Mikati Hükümetinin Yapısı
Nevvaf Selam hükümeti öncesinde 2021’den bu yana başbakanlık yapan Necib Mikati’nin hükümeti, bağımsızlar hariç 9 partiye mensup bakanlardan oluşuyordu. Mikati’nin kabinesinde Sünniler, Şiiler ve Hristiyanlar ile farklı mezheplerden bakanlar yer alıyordu.
Yeni Hükümette 11 Bakan “Bağımsız”
Selam’ın oluşturduğu hükümette 24 bakanın 11’i bağımsızlardan oluşuyor.
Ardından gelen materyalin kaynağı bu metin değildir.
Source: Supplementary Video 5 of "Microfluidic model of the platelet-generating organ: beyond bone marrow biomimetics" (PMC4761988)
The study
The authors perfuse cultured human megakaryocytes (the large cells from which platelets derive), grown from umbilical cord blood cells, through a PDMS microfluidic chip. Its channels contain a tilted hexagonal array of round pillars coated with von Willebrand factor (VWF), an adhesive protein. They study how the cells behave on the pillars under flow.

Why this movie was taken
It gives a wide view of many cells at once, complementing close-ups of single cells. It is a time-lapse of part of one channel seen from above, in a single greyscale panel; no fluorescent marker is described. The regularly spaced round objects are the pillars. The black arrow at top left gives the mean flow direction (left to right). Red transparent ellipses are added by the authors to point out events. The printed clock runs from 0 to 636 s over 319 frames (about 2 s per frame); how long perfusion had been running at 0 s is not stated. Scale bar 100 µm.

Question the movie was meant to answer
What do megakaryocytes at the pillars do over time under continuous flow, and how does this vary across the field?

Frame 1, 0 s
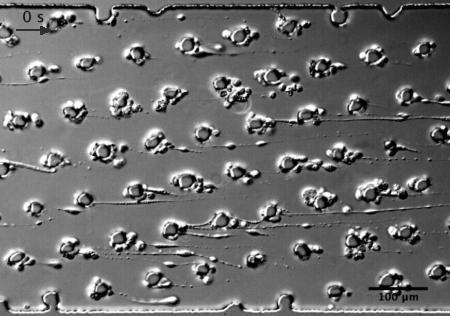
Megakaryocytes have been caught from the flow by the VWF-coated pillars, and some are already drawn out into proplatelet-like extensions, so the recording starts partway through the process. In marrow, these large polyploid cells push processes through sinusoid walls into the blood. Their internal membrane reserve supplies surface, microtubule sliding drives elongation, and blood shear helps pull the processes out and break them up into platelets and their precursors. Here the pillars stand in for the vessel wall: VWF should hold the cell, most likely through its receptor GPIb, while medium drags on whatever is free. The experiment asks whether anchored cells elongate, fragment and release under that drag, and how uniformly.

Nearly every pillar carries cells or lobed cell masses, often gathered on its downstream side, where they are partly sheltered. Many remain compact and rounded. Others trail thin shafts along the flow, some over 300 µm long, with swellings strung along them, as expected of proplatelets. A few strands reach neighbouring pillars, suggesting secondary attachment. The cells are therefore far from synchronous, perhaps because they differ in maturity, arrival time or local shear. One frame cannot show which strands are growing, or whether the swellings are platelet-sized units or larger cell bodies.

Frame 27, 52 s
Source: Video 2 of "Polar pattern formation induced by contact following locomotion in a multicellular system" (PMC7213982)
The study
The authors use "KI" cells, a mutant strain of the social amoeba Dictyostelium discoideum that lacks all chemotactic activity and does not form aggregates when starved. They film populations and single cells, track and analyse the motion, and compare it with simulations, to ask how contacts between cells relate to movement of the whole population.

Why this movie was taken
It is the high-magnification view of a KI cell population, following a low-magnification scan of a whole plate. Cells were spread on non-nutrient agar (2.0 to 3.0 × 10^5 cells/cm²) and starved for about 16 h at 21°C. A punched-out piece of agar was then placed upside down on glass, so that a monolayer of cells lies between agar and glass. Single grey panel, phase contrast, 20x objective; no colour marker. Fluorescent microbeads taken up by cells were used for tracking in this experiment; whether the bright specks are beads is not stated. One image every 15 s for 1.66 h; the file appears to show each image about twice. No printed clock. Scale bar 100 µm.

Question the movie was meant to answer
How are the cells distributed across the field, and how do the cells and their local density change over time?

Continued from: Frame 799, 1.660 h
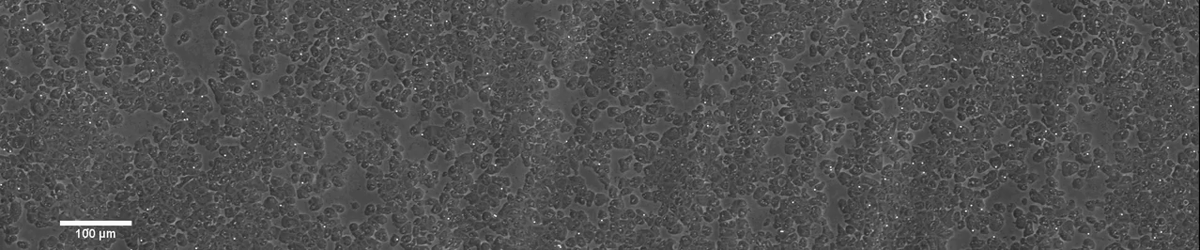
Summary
Starved KI amoebae crawl between agar and glass, probably by actin-driven pseudopods, and meet mainly through contact. From 0 to about 0.37 h they move as a loose sheet with no common heading, in which gaps open and close within minutes. A dense front then enters from one side, and its rear boundary appears at about 0.52 h, showing a finite band. The band crosses the roughly 1.65 mm field at about 31 µm/min and stays some 300–400 µm deep. Inside it most cells stream the same way at about 20 µm/min, slower than the band. Loose cells therefore join its front and packed cells fall out of its rear, so its form outlasts its membership. The front leaves near 1.21 h and the rear near 1.4 h. Cells then return to uncoordinated crawling until 1.660 h, with more bare ground than before and no second band, mound or stream. Contact probably aligns band members, perhaps by cells following their neighbours. The frames do not resolve the contacts or show the molecules involved, but a companion movie of cells lacking the adhesion protein TgrB1 shows no band and no coherent drift, and sparse KI cells in another form head-to-tail files. In earlier work, similar travelling structures took in cells at the front, left cells behind, and did not need extracellular cAMP (PMC3725511).

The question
The movie answers the question clearly for population density and largely for cell motion. The cells are unevenly distributed: a loose, patchy monolayer (0.000 h) is crossed by one compact band with two edges (0.545, 0.707 and 1.111 h), then becomes loose again (1.660 h). Local density rises as the front arrives, stays high for roughly ten minutes and falls as the rear passes. Refractile specks, most probably carried in cells, show that motion changes with density. Outside the band they travel in all directions with no net drift. Within about 40 µm of the packed zone they begin to turn with it, inside it about 80–85% move forward at more than 10 µm/min, and the shared drift fades within 100–150 µm behind the rear. A typical member probably stays in the band for about 20 minutes. Most outlines are lost there, so exact cell counts and residence times need labelled cells. One band cannot show whether bands recur.

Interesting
1. Alignment changes more than speed. Moving specks cover ground at about 17 µm/min in the loose sheet and 21 in the band, but only the band has a common heading. The band outruns its members, so if cell number is conserved, drift at 18–20 µm/min behind a 31 µm/min front would pack them roughly 2.5-fold. Sure of the motion, moderately sure of the packing. Test: count labelled nuclei across the band.

2. A few cells are not carried. Some rounded, ring-like cells stay put or move in bursts while packed neighbours stream past, and about 4% of tracked specks are nearly still. Packing alone therefore does not carry a cell; grip or polarity may decide. Sure of the motion, unsure of the cause. Test: track sparse labelled cells with an actin reporter, and vary substrate adhesion.

3. Crowding and speed do not suffice. After the band, cells crowd locally (1.614 h) and still crawl at about 15 µm/min (1.660 h), yet no front forms. Bare ground is about three times as extensive as before, so the field may have become too sparse, or a band may need alignment across a larger group. Moderately sure. Test: concentrate cells into strips, with and without imposed alignment, and repeat with adhesion mutants.

Bu bakanların 5’i Sünni, geri kalanlar ise Hristiyan ve diğer partilerden gelen isimlerden oluşmaktadır.
Hristiyan Lübnan Güçleri Partisi’nin önerdiği 5 bakanın yanı sıra, diğer Hristiyan partilerden de kabinede yer alan isimler mevcut. Emel Hareketi ve Hizbullah’ın önerdiği iki bakan da bulunuyor.
Lübnan’da Din ve Mezheplere Dayalı Hükümet Kabinesi
Lübnan’daki hükümet yapısı, 1975’te başlayan iç savaşın ardından 1989’da imzalanan Taif Antlaşması ile şekillenmiştir. Bu antlaşmaya göre, 24 bakanlık ve Meclis’teki 128 sandalye Müslümanlar ve Hristiyanlar arasında eşit şekilde paylaşılmaktadır. Bakanlar Kurulu’nda yer alan 12 Müslüman ve 12 Hristiyan bakanın da farklı mezheplere ait olması zorunludur.
Bakanların farklı kimliklerden ve partilerden oluşması, ülkede uzlaşıyı zorlaştıran unsurlar arasında yer alıyor.